Some information architects might be tempted to put too much information in their documents. While the heart of the practice is in the details, information architects can not afford to compromise the integrity and quality of their thinking by overcompensating with inappropriate details. No doubt that information should be captured somewhere, and if it comes up, it might be a signal to rethink the deliverable’s story. (As an example, I had one creative director complain to me about an information architecture document that tried to explain the data model for the content management system of the site, distracting from the documentation of the user experience.)
Telling a story is one thing. Ensuring your client “gets it” is another. Understanding the message of the document is not enough. Your client must understand where this particular document fits into the entire project. Since information architecture is a stepping stone in the process of building an interactive system —goal-setting and requirements-gathering on one side, designing and developing on the other side— it has a relationship to what came before and what will come later. Good documentation explains these relationships.
One technique that works well is to reproduce portions of previous documentation on your deliverable. Often, a list of goals, requirements or user roles works best. Depending on how you set it up, this can address the entire context, both pre-IA and post-IA. For example, I frequently include a list of high-level business goals on the same page as the site map.

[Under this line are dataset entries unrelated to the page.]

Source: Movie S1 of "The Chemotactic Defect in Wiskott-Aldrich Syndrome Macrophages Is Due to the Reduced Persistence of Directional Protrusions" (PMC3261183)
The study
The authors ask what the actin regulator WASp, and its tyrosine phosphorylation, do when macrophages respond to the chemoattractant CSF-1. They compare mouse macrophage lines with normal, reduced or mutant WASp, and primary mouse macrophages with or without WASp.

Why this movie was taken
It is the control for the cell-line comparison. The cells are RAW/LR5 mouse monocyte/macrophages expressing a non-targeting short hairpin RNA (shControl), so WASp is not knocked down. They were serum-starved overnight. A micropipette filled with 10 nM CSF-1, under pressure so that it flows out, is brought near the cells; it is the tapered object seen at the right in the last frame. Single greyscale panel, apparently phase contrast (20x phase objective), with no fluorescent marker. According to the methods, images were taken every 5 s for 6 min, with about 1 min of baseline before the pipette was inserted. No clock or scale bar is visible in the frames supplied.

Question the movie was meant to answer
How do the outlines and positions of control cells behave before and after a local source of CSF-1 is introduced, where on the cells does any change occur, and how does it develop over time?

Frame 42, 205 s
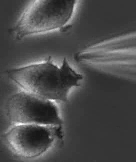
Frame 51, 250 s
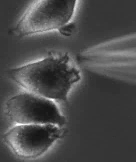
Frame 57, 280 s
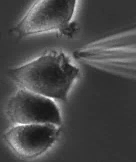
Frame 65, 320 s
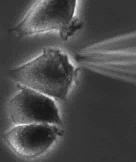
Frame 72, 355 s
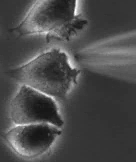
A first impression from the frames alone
The membrane closest to the CSF-1 source becomes the quiet part of the front. Seen: this cell ruffles first at its source-facing shoulder. From about 280 s a bright halo reappears on the edge opposite the tip. By 330-355 s this edge is smooth, steep and slightly concave, while dark ruffles persist on both sides of it. The notes describe plateau and knot but not this gap. Known: activated CSF-1R is internalised and its signalling declines. Inference: receptors may be saturated or downregulated where dose is highest, so protrusion moves to flanks where the gradient is still readable. Alternatives are outflow pressure, contact or near-contact with the pipette, or membrane tension between two strong protrusions.

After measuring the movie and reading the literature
Ruffling stops early beside the CSF-1 pipette
In one macrophage, the edge nearest a growth-factor pipette ruffled for about one to two minutes and then became smooth while its neighbours stayed active, but a far edge of the same cell also fell quiet and the cause cannot be told from this movie.

Tests that would decide the cause (a buffer-only or withdrawn pipette, a lower dose, a receptor or Rac reporter, many cells) cannot be run on these movies. What follows is one cell: 1 of 3 responding cells in S1, and 1 of 5 testable cells in S1, S2 and S4.

Seen. Before CSF-1 the upper right margin of the uppermost cluster cell is smooth with a bright halo. Ruffling starts at the right-hand corner at 120-135 s, then spreads up the margin, reaching the part facing the tip at about 165 s and the top at about 225 s. By 205 s two horns flank a straight or concave stretch. That stretch becomes smooth: movement falls from 0.76 px/frame (205-275 s) to 0.17 (280-355 s) while neighbours stay at 0.67-0.78, and the halo returns towards its resting level. This holds for four tracing settings, including one without temporal smoothing. The smoothest sector lies within about 10 degrees of the tip bearing.

Corrections. The edge is not withdrawn; it stays about 10 px beyond its starting line. The halo first returns at 210-220 s, not 280 s. The tip-facing edge is not the only quiet one: the lower right margin, 24-27 px away, also goes quiet.

Untested. Receptor downregulation predicts that ruffling is shortest close to the source. The evidence is mixed. Against it, the far right edge stopped after 120-125 s, against 95-112 s near the tip, and the persistent knot is only slightly farther from the tip than the quiet edge. For it, ruffled time and late movement rise weakly with distance, depending on threshold. I therefore cannot tell, and I rate it at about 15%. Outflow pressure and tension between two protrusions are as open, though the same edge advanced under that flow. The best reading, about 50%, is finite-lived ruffling spreading along the margin; the order of onset could also come from spreading CSF-1.

Other movies. S4, by eye, keeps ruffles on the pipette-facing side. S2 smooths over the whole pipette-facing side, which fits the retraction reported for WASp knockdown. S3 and S5 do not test it.

Literature. The source paper plots one line of this movie as a plateauing protrusion (Fig 2) and counts duration and retraction, not activity along the front. Travelling, refractory protrusions and quiet tips between split pseudopods are known in other cells. What is left as new is a description of one CSF-1-stimulated macrophage.

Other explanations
1. Local CSF-1R saturation/downregulation (about 15%). For: smoothest sector at the tip bearing; weak positive distance trends. Against: the far right edge, over twice as far away, also goes quiet after nearly the same time; the knot at -15 deg is only 2-3 px farther from the tip than the quiet edge yet stays active longest; S4 pipette-facing ruffles persist. Decisive tests (receptor or Rac reporter, lower dose, buffer-only or withdrawn pipette) cannot be run here.
2. Outflow pressure or near-contact (about 15%). For: concave edge, closest to the tip. Against: the same edge advanced about 10 px and ruffled under the same flow without being pushed back. No buffer-only pipette.
3. Tension or actin competition between two protrusions (about 15%). For: a straight or concave chord between two horns from about 205 s. No direct measure.
4. Optical: dorsal folding of ruffles or pipette glow (about 5%). Background beside the gap rose from 62 to 90, in a patch that includes halo; geometry is smooth in single frames.

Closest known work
Nearest opened: PMC3261183 (source): same assay; protrusion persistence and retraction per protrusion. Left as new: where along one cell's front ruffling stops.
PMC3914813 (passages opened): excitable transient lamellipodia with a refractory period, and a review of lateral edge waves and bulges that split. Same: finite-lived activity travelling along a margin. Differs: no macrophages, no point CSF-1 source.
PMC2729408 (passages opened): Dictyostelium pseudopods split left and right; a new pseudopod is rare at the present tip because of an endogenous inhibitor, though steep gradients override it. Same: a quiet tip with flanking protrusions. Differs: cell type and attractant.
PMC8942371 (only abstract passage returned): finite protrusion lifetime and Rac1/RhoA; no attractant source.
PMC5902610 and PMC3355119: not opened, search text only.

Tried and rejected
My first version called the near and far ruffling times similar and the dose idea not supported; the sensitivity run showed a weak, threshold-dependent rise of ruffled time with distance, so this was changed to cannot tell. First tip tracking locked onto the cell ruffle and was replaced. A temporal activity map was unusable as a quietness measure: the bright halo edge near the flickering tip gave high variance though the outline was still. Top-cell knot distance uses a fixed dark threshold and is approximate. Searches for local CSF-1R desensitisation or saturation at a micropipette found nothing matching.

A list of goals helps remind the client where the project started. To help the client understand where the project is going, I compare the project goals to IA and subsequent phases of the project, like design and content strategy. For each goal, I indicate which project phase addresses it:
In this table, the black dots indicate that the output of a project phase significantly addresses the goal. Grey dots indicate that the output of a project phase only somewhat addresses the goal. While you may have to provide some explanation, this device accomplishes three things:
- Provides some context by reminding clients of the project goals.
- Sets expectations by showing what will be addressed in subsequent phases.
- Protects the information architecture from having to address every project issue.
The last point is important. Because information architecture is usually the first design documentation in a project, clients have high expectations for it. Showing clients that IA addresses many, but not all, project issues can diffuse these expectations.
Using a device like the one above helps set the context for the deliverable, so it doesn’t have to tell your story in a vacuum. Such a device can be expanded, however, to show why your story is important in that context, to show precisely how and why it contributes to the project. On the panel, I said that the best way to show relevance is to make the document self-referential. By way of further explanation:
Documents that tell a linear story explain the project along one dimension. Requirements documents, for example, might start with project goals, then talk about users, then list the requirements. When parts of the document refer to other parts of the document ( e.g., requirement 2.3 is related to goal 3.4; user personas Carol and Dave yield requirements 4.0 through 6.0, etc.) the story becomes more solid. Subsequent documents can build on this foundation and continue to refer to it. Through these relationships, a document justifies itself.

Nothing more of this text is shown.